Na pewno zmęczenie, nie tylko fizyczne, ale również psychiczne potyczką z „Białą Gwiazdą” dało znać o sobie. Mecz rozgrywany był dość późno. Trener miejscowej drużyny nie dysponował podstawową rozgrywającą, ale i bez niej jego podopieczne poradziły sobie z góralkami. Przewyższały nowotarżanki warunkami fizycznymi, a tym samym mocą na deskach.
- Gdyby ten mecz rozgrywany był w innym terminie i zagralibyśmy w mocniejszym składzie, to można byłoby pokusić się o lepszy rezultat. Tym bardziej, iż miejscowy zespół nie miał liderki – mówi trener Górców, Mirosław Ćwikiel. – Myślę, że nawet o zwycięstwo. Trudno mi było zmotywować zespół do drugiego wysiłku w ciągu dnia.
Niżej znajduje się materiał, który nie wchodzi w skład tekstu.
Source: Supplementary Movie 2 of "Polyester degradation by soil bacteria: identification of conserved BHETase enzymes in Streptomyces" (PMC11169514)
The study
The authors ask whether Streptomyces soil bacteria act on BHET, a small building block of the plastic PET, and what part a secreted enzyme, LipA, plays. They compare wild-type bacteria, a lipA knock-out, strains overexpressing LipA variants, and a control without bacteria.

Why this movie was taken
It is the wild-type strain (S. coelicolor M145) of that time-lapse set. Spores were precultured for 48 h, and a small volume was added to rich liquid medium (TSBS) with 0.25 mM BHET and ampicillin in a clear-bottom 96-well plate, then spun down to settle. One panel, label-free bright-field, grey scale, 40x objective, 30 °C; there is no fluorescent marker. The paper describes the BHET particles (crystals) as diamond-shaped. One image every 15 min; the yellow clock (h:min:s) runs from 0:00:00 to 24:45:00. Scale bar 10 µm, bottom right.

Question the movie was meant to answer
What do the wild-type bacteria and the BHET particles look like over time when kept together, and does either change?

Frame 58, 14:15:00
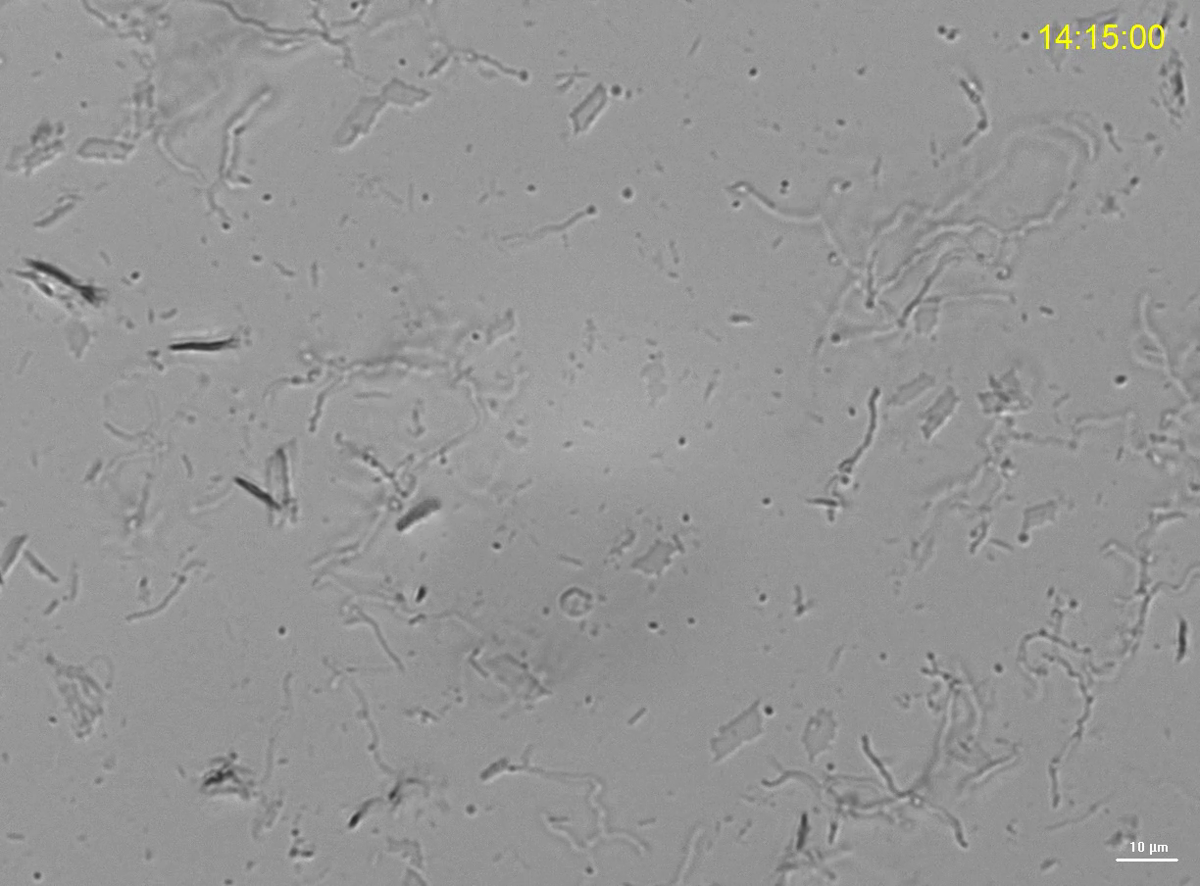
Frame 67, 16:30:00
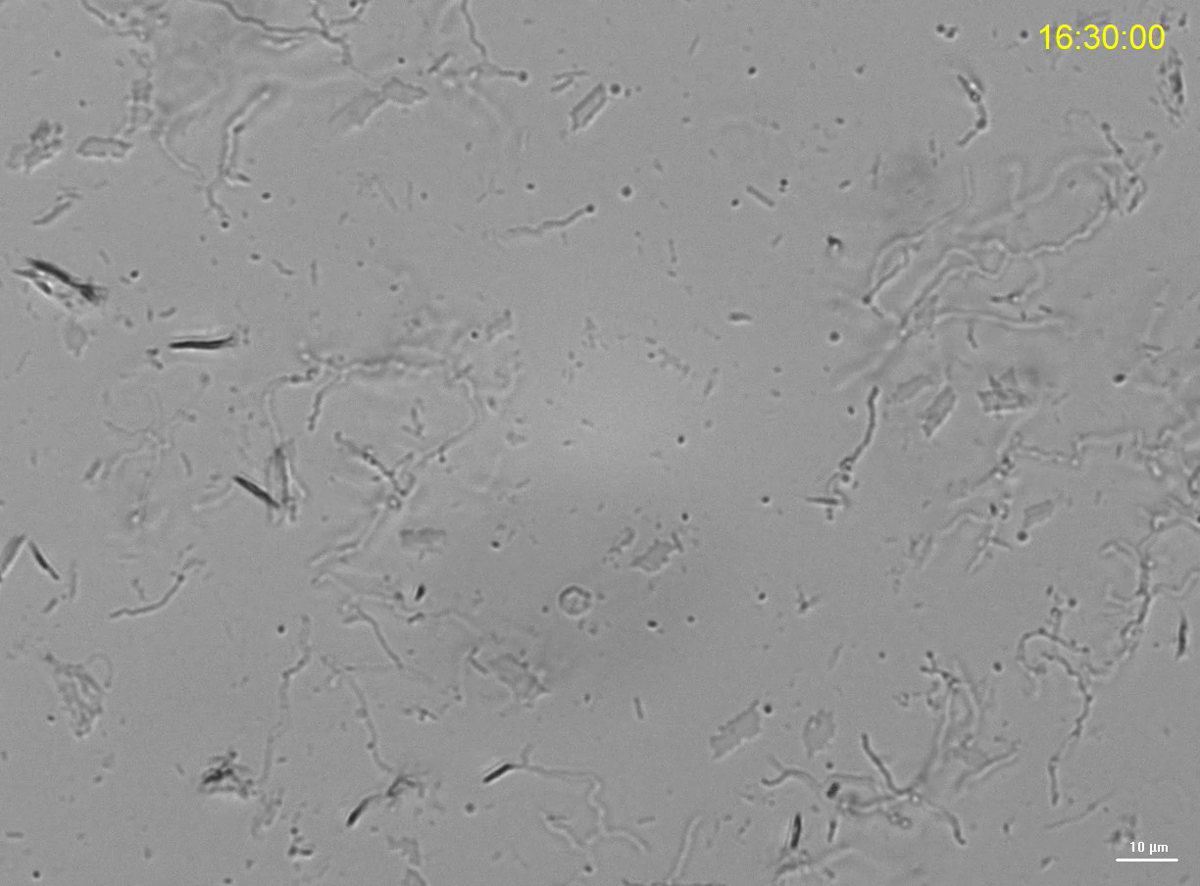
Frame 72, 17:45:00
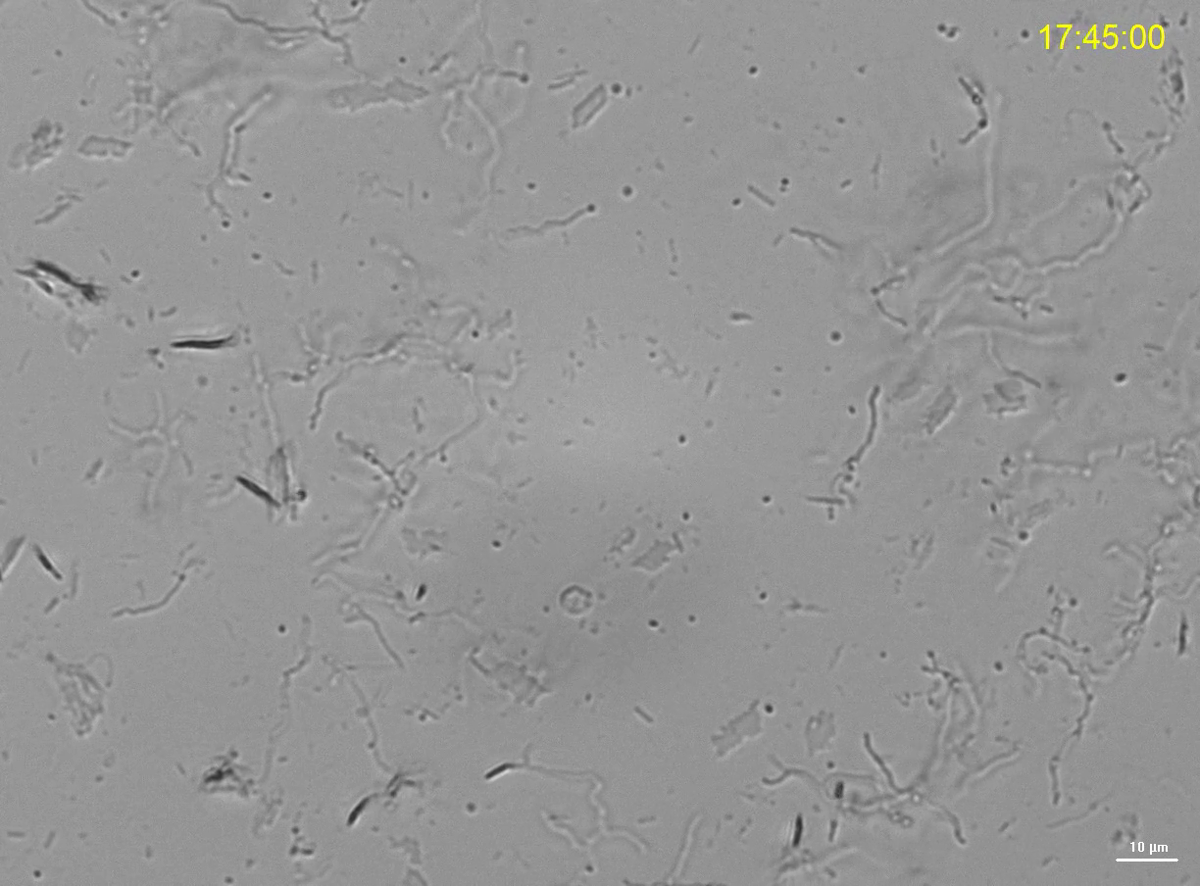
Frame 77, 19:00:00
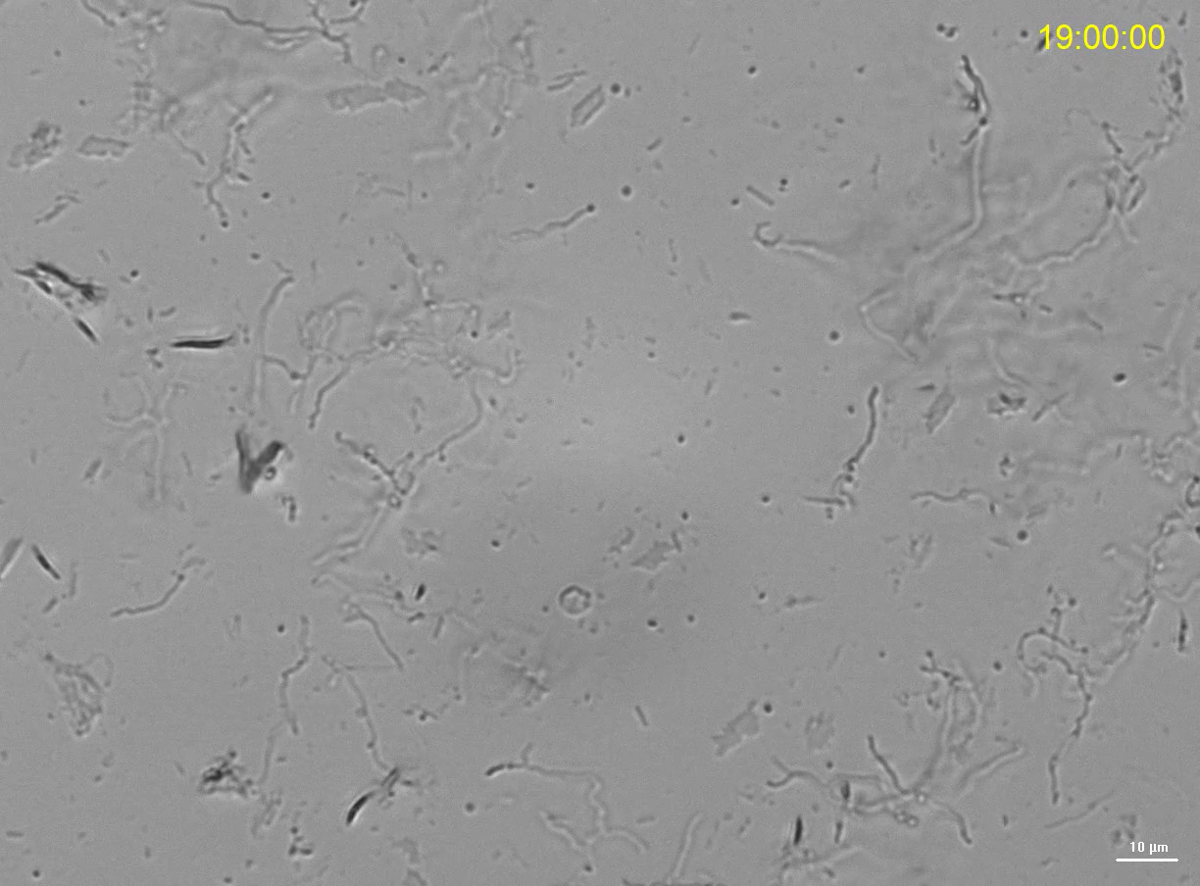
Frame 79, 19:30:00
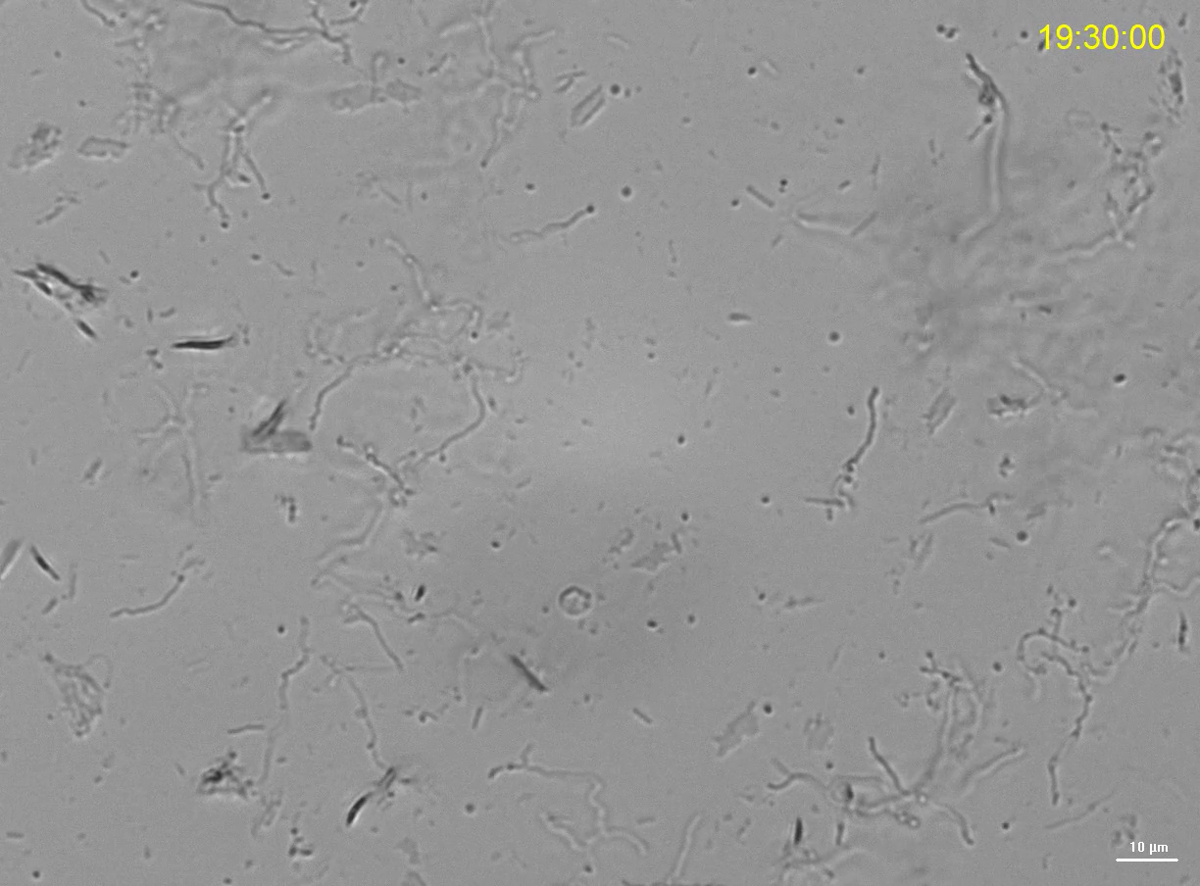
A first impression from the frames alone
A hypha reaches a crystal pair, a small curl appears at the crystal base, the hypha straightens, and the pair is then dislodged. Seen: a curved hypha comes down from the centre-left mycelium and reaches the upright plate by about 15:30 (frame 63). By 17:30 (frame 71) it is straight and a small dark ring-like body sits at the plate's base. By 18:15 its upper end has advanced beyond its former crossing point. By 19:00 the pair, which had barely moved for over 18 h, has jumped into a V and then topples by 19:30. Inference: a tip growing under or around the plate may have coiled and pushed against the floor, so the hypha loaded like a strut and levered the crystals loose. The background gives hyphae no mechanical role, yet this would expose new BHET surface. A jolt or liquid motion is the main alternative, especially for the toppling.

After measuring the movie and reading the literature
Crystal pair shifts after a bacterial filament arrives
A thread of a soil bacterium grew along a pair of crystals of a PET building block, ended in a small ring beside them, and about two and a half hours after the ring appeared the pair jumped and carried the ring along, but whether the thread caused the jump was not tested.

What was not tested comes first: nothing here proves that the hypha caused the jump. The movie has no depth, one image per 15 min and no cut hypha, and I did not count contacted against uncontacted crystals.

Przegraliśmy w paru elementach, ale tym najważniejszym była siła fizyczna gospodyń. W każdym elemencie obrony byliśmy słabsi. Pozwalaliśmy im bezkarnie wjeżdżać pod kosz.
Ikar Niepołomice – Gorce Steskal Nowy Targ 65:50 (17:8, 14:10, 25:21, 9:11)
Gorce Steskal; Lasak 22, Perhon 10, Rokiciak 10, Szopińska 4, Lasyk 2, Jachymiak 2, Cyrwus, Wolska, Pudzisz, Przybyło, Długopolska. Trener Mirosław Ćwikiel.